Compositor, pesquisador da música popular brasileira, artista plástico, ator, escritor e presidente de honra da Mangueira, Nelson Sargento é o que a gente pode chamar de um militante do samba. Com mais de 400 composições, compôs o primeiro samba-enredo, “Primavera”, também chamado “As quatro estações”, em parceria com o padrasto, Alfredo Português, em 1955. Aprendeu a tocar violão com Aluísio Dias, Cartola, Nelson Cavaquinho e Geraldo Pereira, passando a musicar os versos feitos pelo pai adotivo, que, apesar de português, era excelente letrista de samba.
A intimidade com as tintas começou cedo, aos 17 anos de idade, pintando paredes, mas a primeira exposição aconteceu na casa do jornalista Sérgio Cabral e o primeiro quadro foi vendido para Paulinho da Viola.
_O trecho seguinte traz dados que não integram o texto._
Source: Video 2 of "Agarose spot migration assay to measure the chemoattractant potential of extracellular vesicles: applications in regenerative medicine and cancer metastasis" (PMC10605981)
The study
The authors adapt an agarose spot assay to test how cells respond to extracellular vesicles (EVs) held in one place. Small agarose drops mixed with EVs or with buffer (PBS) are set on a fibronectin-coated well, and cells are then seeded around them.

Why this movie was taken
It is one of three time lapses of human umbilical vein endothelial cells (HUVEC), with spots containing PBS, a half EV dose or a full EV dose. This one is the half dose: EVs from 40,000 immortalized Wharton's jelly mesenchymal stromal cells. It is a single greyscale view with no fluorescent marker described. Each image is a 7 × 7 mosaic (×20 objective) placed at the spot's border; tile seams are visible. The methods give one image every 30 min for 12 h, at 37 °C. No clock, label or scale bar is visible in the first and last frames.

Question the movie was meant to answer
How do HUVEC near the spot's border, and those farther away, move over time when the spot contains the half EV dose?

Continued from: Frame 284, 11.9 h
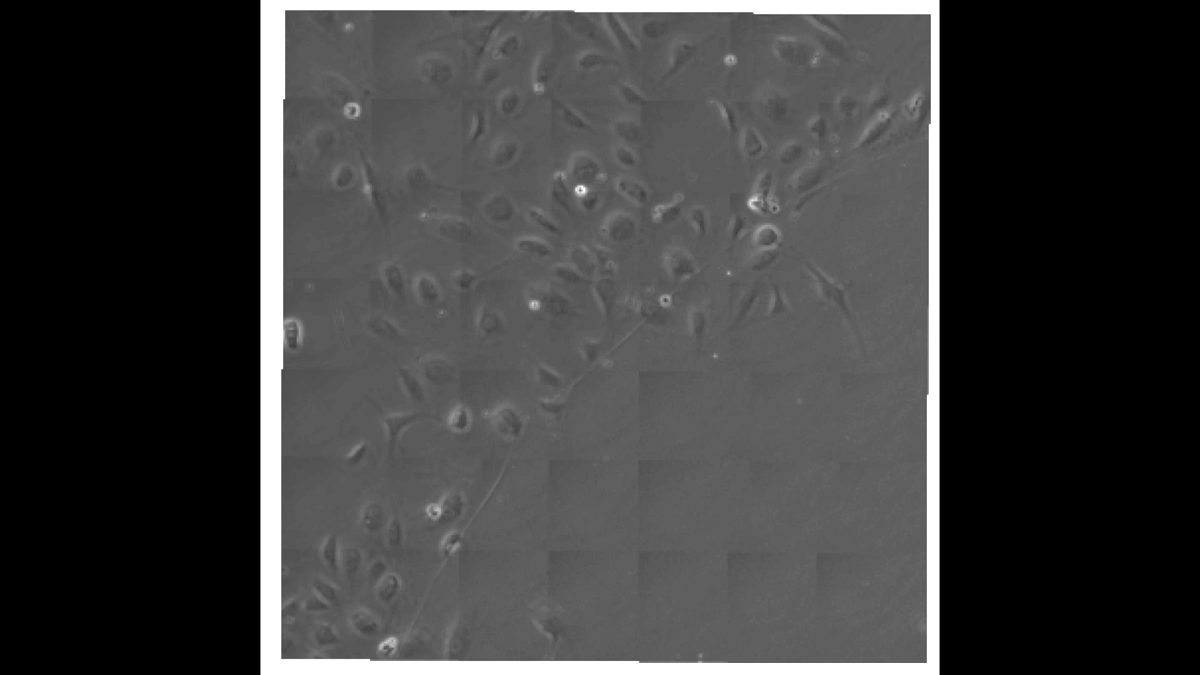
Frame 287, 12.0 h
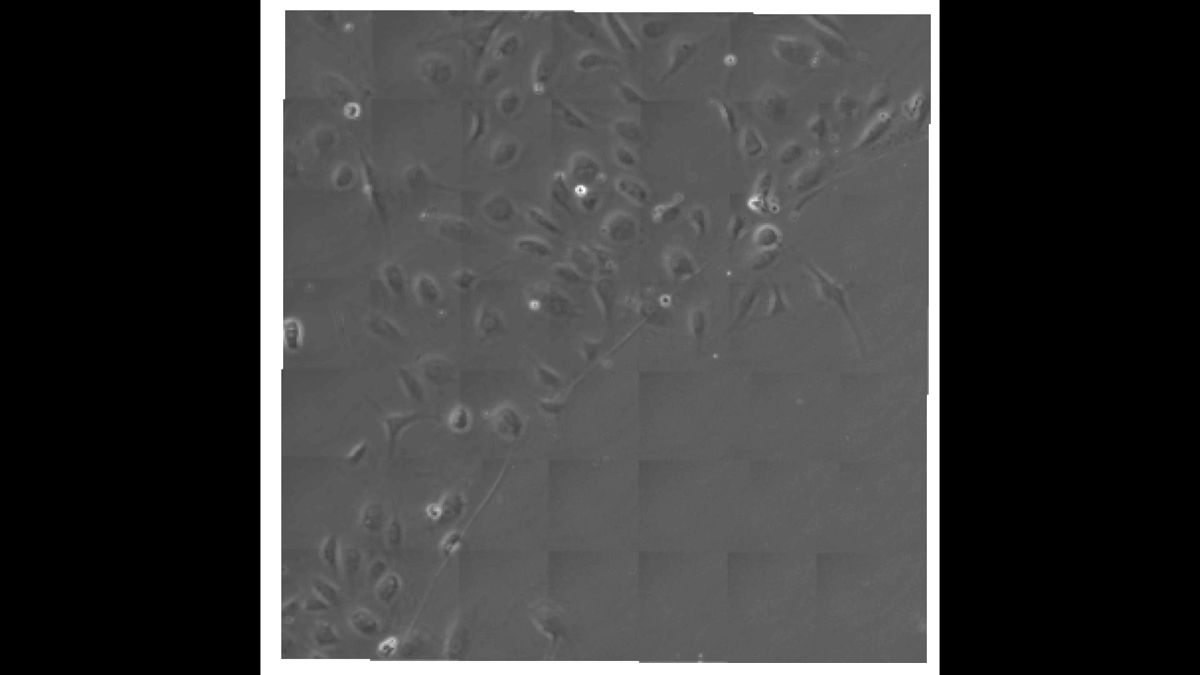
The endothelial cells show no change over this last interval: the long spindle leading under the gel, its two presumed daughters, the rim cells and the distant cells all keep their outlines and places. As before, this is probably the final recorded time point held over several frames, not a halt in crawling. The bright round cell just inside the upper rim therefore stays unresolved between mitosis and detachment.

This final state shows a small group of cells inside the spot, most within a few cell lengths of the border, while its deeper area remains empty. Some of that group probably arose by division inside, so their number overstates how many cells crossed. Cells farther away still point in mixed directions. The half EV dose thus coincides with shallow, intermittent entry near the edge, but whether EVs drive it depends on comparison with the PBS and full-dose spots.

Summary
HUVEC crawl on fibronectin by protruding lamellipodia, gripping through integrins and contracting the rear forward. They probably enter the spot between the agarose and the coated floor, as cells do in related agarose-spot assays (PMC5430824). At 0.0 h separate, spread cells surrounded an empty spot, already crowded near parts of its border. Until about 2.9 h they crawled individually, and most that reached the rim turned along it, as contact guidance would predict, while one ragged cell began to cross at the border's lower end. The first complete entry, at the upper rim, came by 3.1 h; that cell fell back to the rim by 6.1 h, when the lower-end cell and a mid-border cell were inside. From about 6.1 to 8.9 h entry spread to several sites. Cells inside then alternated stretching, branching and contracting, with short advances. The leading upper cell went deep; near the lower border a second deep cell came from beyond the view while the lower invader drifted back toward the edge. Mitosis continued outside, and probably occurred inside by 11.4 h. At 12.0 h about eight cells occupied the spot's margin, while its deeper area stayed empty.

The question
Near the border, HUVEC first followed the edge, then a few went under it: none wholly inside at 0.0 or 2.9 h, a few just inside at 6.1 h, several at 9.4 h and about eight at 12.0 h, mostly within about four cell lengths of the rim. Farther away, cells crawled, reoriented and divided without a common heading: about a thousand tracked steps beyond four cell lengths gave no net drift toward the spot, so no long-range response is evident. In the companion PBS movie, with as many images, I see cells line the edge but none enter; in the full-dose movie many more cross, earlier and deeper. Entry thus rises with EV dose, as expected if EVs recruit HUVEC, which other work with these vesicles reports (PMC9455930). It is one movie per condition, and edge shape, crowding and focus differ, so the EV effect is supported but not proven. The movie holds 40 distinct images; if they were 30 min apart, as the methods state, it spans about 19.5 h and the label times are compressed. Re-stitched lower tiles make depths there approximate.

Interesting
1. Division probably adds cells inside the spot. By 11.4 h a flat cell there had rounded and been replaced by two bodies, which later separated and spread. Counts would then overstate invasion. I am fairly confident; a nuclear label with lineage tracking, or blocking division, would test it.

2. Entry began slowly, then occurred at several separate places, but never in the PBS movie. Gradual EV release, rising crowding or loosening of the gel edge could each set the delay; the empty PBS spot makes crowding alone less likely. Varying cell density and EV dose, with labelled EVs and beads marking the edge, could separate them.

3. Invaders often stretched both ways along one axis while their bodies barely moved, as the leading cell did at 11.9–12.0 h. Competing adhesions, confinement beneath agarose or a weak cue could cause this. Confidence is moderate for the shape and low for the mechanism. Paxillin and actin imaging at one-minute intervals, under gels of different stiffness with and without EVs, would test it.

A vida de Nelson Sargento é dedicada à arte e à cultura. Ao longo desses 96 anos fez música, pintou quadros, escreveu livros, atuou como ator e, como não poderia deixar de ser, é um apaixonado por boteco. Como nós. E o seu amor pelos botecos da vida está na letra de alguns dos seus sambas.
“Fui fazer o meu samba. Na mesa de um botequim. Depois de umas e outras. O samba ficou assim”.
O BTC faz coro ao lamento da comunidade do samba e da Mangueira, em particular. Saudades eternas, Sargento!